Information supplied below:

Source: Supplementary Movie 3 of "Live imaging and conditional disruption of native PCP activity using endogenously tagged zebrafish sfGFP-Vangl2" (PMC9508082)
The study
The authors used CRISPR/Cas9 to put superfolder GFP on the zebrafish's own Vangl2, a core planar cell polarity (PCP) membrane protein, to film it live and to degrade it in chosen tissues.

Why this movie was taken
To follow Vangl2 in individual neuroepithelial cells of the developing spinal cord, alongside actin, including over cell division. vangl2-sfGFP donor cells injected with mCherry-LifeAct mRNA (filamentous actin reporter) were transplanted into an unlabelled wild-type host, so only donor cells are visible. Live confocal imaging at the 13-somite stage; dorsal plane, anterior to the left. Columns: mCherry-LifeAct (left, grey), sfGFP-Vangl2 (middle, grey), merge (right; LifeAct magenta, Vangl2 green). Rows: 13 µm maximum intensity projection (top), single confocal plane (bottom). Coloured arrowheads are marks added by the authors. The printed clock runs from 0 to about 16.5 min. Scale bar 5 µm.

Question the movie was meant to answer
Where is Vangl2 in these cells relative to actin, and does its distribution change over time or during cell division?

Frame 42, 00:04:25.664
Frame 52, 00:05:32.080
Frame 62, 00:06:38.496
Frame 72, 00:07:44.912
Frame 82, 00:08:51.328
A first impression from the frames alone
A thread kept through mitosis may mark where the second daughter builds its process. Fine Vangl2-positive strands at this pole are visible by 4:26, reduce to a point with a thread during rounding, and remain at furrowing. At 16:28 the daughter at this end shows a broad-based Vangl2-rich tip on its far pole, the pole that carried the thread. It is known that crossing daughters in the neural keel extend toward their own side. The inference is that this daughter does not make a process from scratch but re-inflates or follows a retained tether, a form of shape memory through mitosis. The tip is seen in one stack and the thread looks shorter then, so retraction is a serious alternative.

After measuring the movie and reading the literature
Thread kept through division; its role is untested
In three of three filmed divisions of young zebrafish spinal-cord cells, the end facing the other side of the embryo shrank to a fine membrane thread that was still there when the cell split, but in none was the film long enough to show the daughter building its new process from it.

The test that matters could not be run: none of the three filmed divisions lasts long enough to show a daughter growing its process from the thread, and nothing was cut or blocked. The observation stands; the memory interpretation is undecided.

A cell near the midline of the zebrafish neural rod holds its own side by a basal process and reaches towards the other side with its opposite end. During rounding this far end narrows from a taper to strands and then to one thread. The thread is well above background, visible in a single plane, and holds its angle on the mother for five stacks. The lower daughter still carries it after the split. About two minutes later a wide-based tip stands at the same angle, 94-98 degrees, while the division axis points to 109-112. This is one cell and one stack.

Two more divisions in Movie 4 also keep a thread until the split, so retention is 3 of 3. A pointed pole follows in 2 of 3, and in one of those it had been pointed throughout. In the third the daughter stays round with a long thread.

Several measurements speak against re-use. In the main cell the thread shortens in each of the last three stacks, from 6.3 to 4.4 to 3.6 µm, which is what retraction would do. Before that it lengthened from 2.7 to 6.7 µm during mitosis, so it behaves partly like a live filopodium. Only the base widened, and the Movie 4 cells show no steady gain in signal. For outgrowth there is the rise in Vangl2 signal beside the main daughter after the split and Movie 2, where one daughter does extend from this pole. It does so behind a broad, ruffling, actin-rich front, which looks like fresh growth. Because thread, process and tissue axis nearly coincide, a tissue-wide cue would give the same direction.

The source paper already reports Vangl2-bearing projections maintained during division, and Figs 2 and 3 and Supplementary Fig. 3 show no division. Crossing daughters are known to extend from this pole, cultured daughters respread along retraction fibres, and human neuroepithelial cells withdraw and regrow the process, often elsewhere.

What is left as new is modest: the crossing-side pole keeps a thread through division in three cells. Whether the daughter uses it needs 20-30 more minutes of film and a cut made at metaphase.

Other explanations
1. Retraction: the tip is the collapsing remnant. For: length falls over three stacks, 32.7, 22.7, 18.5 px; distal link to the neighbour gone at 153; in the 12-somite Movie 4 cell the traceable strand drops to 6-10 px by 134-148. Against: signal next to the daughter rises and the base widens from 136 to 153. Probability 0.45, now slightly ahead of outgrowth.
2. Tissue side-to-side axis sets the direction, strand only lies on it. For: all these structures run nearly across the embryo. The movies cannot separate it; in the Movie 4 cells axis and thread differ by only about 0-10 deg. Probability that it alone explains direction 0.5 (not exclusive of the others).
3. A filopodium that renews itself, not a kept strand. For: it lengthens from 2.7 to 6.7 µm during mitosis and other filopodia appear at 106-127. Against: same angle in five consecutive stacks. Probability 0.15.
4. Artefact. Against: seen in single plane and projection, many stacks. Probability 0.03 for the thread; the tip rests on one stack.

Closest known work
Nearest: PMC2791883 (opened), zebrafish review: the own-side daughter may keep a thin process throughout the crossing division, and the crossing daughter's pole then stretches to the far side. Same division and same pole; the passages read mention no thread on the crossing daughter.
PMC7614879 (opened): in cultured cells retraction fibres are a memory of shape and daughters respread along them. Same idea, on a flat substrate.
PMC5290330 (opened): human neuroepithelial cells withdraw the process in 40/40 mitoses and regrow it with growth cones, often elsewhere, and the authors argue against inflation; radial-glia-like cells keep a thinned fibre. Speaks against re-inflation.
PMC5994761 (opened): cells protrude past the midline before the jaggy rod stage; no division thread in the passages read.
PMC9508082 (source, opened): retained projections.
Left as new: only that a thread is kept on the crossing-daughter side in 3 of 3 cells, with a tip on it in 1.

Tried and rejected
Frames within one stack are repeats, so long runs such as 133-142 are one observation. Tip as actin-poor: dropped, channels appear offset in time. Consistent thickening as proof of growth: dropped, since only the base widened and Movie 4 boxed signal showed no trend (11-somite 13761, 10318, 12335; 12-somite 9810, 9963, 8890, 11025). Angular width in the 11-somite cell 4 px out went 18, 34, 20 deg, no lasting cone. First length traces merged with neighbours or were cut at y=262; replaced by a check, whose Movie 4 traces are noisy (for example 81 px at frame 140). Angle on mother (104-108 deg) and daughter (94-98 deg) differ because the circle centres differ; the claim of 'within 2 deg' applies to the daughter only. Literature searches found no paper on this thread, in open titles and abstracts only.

End of Information supplied.

Task to carry out
Write out exactly the lines between the start of the entries and the line containing "Frame 82, 00:08:51.328", including that line and the first one.

Response to the exercise
Source: Supplementary Movie 3 of "Live imaging and conditional disruption of native PCP activity using endogenously tagged zebrafish sfGFP-Vangl2" (PMC9508082)
The study
The authors used CRISPR/Cas9 to put superfolder GFP on the zebrafish's own Vangl2, a core planar cell polarity (PCP) membrane protein, to film it live and to degrade it in chosen tissues.

Why this movie was taken
To follow Vangl2 in individual neuroepithelial cells of the developing spinal cord, alongside actin, including over cell division. vangl2-sfGFP donor cells injected with mCherry-LifeAct mRNA (filamentous actin reporter) were transplanted into an unlabelled wild-type host, so only donor cells are visible. Live confocal imaging at the 13-somite stage; dorsal plane, anterior to the left. Columns: mCherry-LifeAct (left, grey), sfGFP-Vangl2 (middle, grey), merge (right; LifeAct magenta, Vangl2 green). Rows: 13 µm maximum intensity projection (top), single confocal plane (bottom). Coloured arrowheads are marks added by the authors. The printed clock runs from 0 to about 16.5 min. Scale bar 5 µm.

Question the movie was meant to answer
Where is Vangl2 in these cells relative to actin, and does its distribution change over time or during cell division?

Frame 42, 00:04:25.664
Frame 52, 00:05:32.080
Frame 62, 00:06:38.496
Frame 72, 00:07:44.912
Frame 82, 00:08:51.328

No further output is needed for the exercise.